__What to produce__
Please return all records verbatim, no pictures.

__Records supplied__
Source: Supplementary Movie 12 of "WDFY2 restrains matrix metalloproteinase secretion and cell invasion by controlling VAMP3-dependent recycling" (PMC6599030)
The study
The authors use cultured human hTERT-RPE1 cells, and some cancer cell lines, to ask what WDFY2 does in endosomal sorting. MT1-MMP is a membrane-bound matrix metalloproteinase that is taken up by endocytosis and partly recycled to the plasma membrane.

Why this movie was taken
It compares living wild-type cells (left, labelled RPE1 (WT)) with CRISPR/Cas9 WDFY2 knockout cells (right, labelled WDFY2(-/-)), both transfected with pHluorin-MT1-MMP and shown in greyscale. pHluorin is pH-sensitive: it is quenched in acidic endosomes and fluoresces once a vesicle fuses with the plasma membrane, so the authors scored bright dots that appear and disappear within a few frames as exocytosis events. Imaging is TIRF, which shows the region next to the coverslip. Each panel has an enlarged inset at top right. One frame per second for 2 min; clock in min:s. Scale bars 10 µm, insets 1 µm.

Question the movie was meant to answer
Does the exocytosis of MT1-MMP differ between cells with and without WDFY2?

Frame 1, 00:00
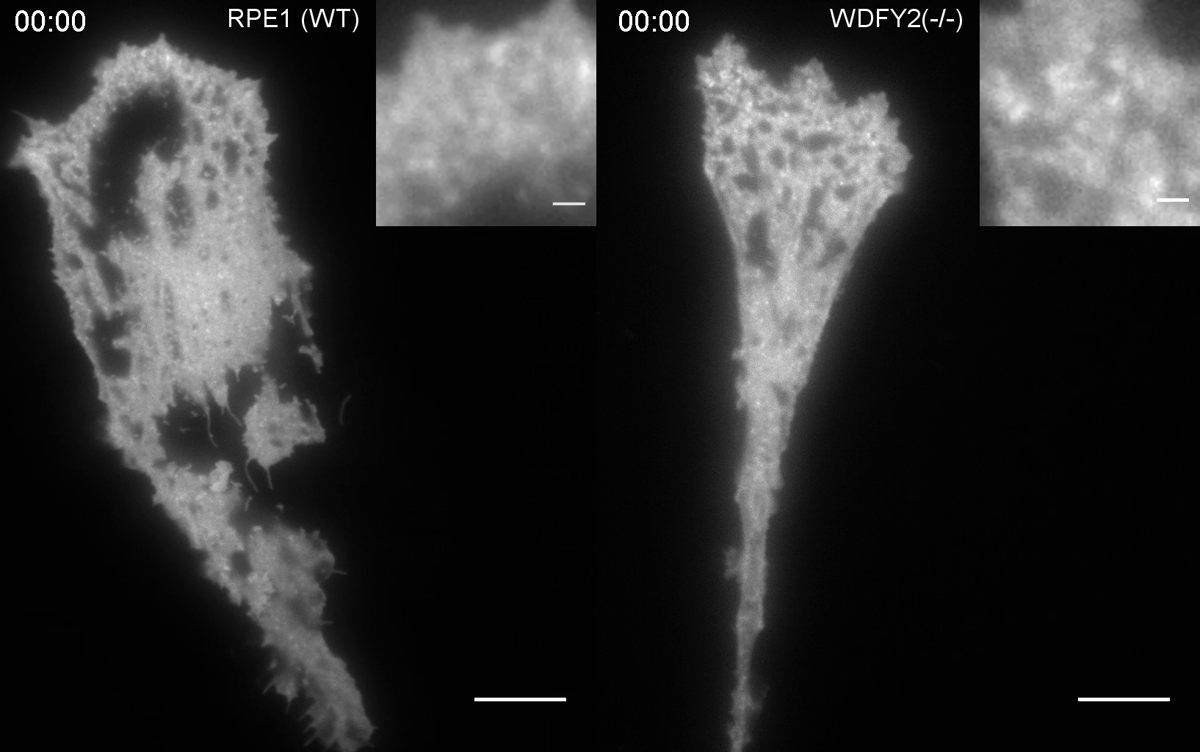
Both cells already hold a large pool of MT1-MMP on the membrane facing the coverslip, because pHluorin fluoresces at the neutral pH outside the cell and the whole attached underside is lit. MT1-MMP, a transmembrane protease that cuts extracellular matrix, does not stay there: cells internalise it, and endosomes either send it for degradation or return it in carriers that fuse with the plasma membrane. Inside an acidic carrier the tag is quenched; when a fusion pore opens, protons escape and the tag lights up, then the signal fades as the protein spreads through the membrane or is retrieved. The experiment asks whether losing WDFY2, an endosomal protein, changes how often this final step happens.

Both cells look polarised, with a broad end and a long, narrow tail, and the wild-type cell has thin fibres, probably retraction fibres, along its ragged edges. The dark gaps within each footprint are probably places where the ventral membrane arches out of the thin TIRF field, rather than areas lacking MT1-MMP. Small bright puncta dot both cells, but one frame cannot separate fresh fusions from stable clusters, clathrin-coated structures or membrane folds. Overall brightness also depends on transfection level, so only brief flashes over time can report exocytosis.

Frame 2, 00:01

__Your solution__
Source: Supplementary Movie 12 of "WDFY2 restrains matrix metalloproteinase secretion and cell invasion by controlling VAMP3-dependent recycling" (PMC6599030)
The study
The authors use cultured human hTERT-RPE1 cells, and some cancer cell lines, to ask what WDFY2 does in endosomal sorting. MT1-MMP is a membrane-bound matrix metalloproteinase that is taken up by endocytosis and partly recycled to the plasma membrane.

Why this movie was taken
It compares living wild-type cells (left, labelled RPE1 (WT)) with CRISPR/Cas9 WDFY2 knockout cells (right, labelled WDFY2(-/-)), both transfected with pHluorin-MT1-MMP and shown in greyscale. pHluorin is pH-sensitive: it is quenched in acidic endosomes and fluoresces once a vesicle fuses with the plasma membrane, so the authors scored bright dots that appear and disappear within a few frames as exocytosis events. Imaging is TIRF, which shows the region next to the coverslip. Each panel has an enlarged inset at top right. One frame per second for 2 min; clock in min:s. Scale bars 10 µm, insets 1 µm.

Question the movie was meant to answer
Does the exocytosis of MT1-MMP differ between cells with and without WDFY2?

Frame 1, 00:00
Both cells already hold a large pool of MT1-MMP on the membrane facing the coverslip, because pHluorin fluoresces at the neutral pH outside the cell and the whole attached underside is lit. MT1-MMP, a transmembrane protease that cuts extracellular matrix, does not stay there: cells internalise it, and endosomes either send it for degradation or return it in carriers that fuse with the plasma membrane. Inside an acidic carrier the tag is quenched; when a fusion pore opens, protons escape and the tag lights up, then the signal fades as the protein spreads through the membrane or is retrieved. The experiment asks whether losing WDFY2, an endosomal protein, changes how often this final step happens.

Both cells look polarised, with a broad end and a long, narrow tail, and the wild-type cell has thin fibres, probably retraction fibres, along its ragged edges. The dark gaps within each footprint are probably places where the ventral membrane arches out of the thin TIRF field, rather than areas lacking MT1-MMP. Small bright puncta dot both cells, but one frame cannot separate fresh fusions from stable clusters, clathrin-coated structures or membrane folds. Overall brightness also depends on transfection level, so only brief flashes over time can report exocytosis.

Frame 2, 00:01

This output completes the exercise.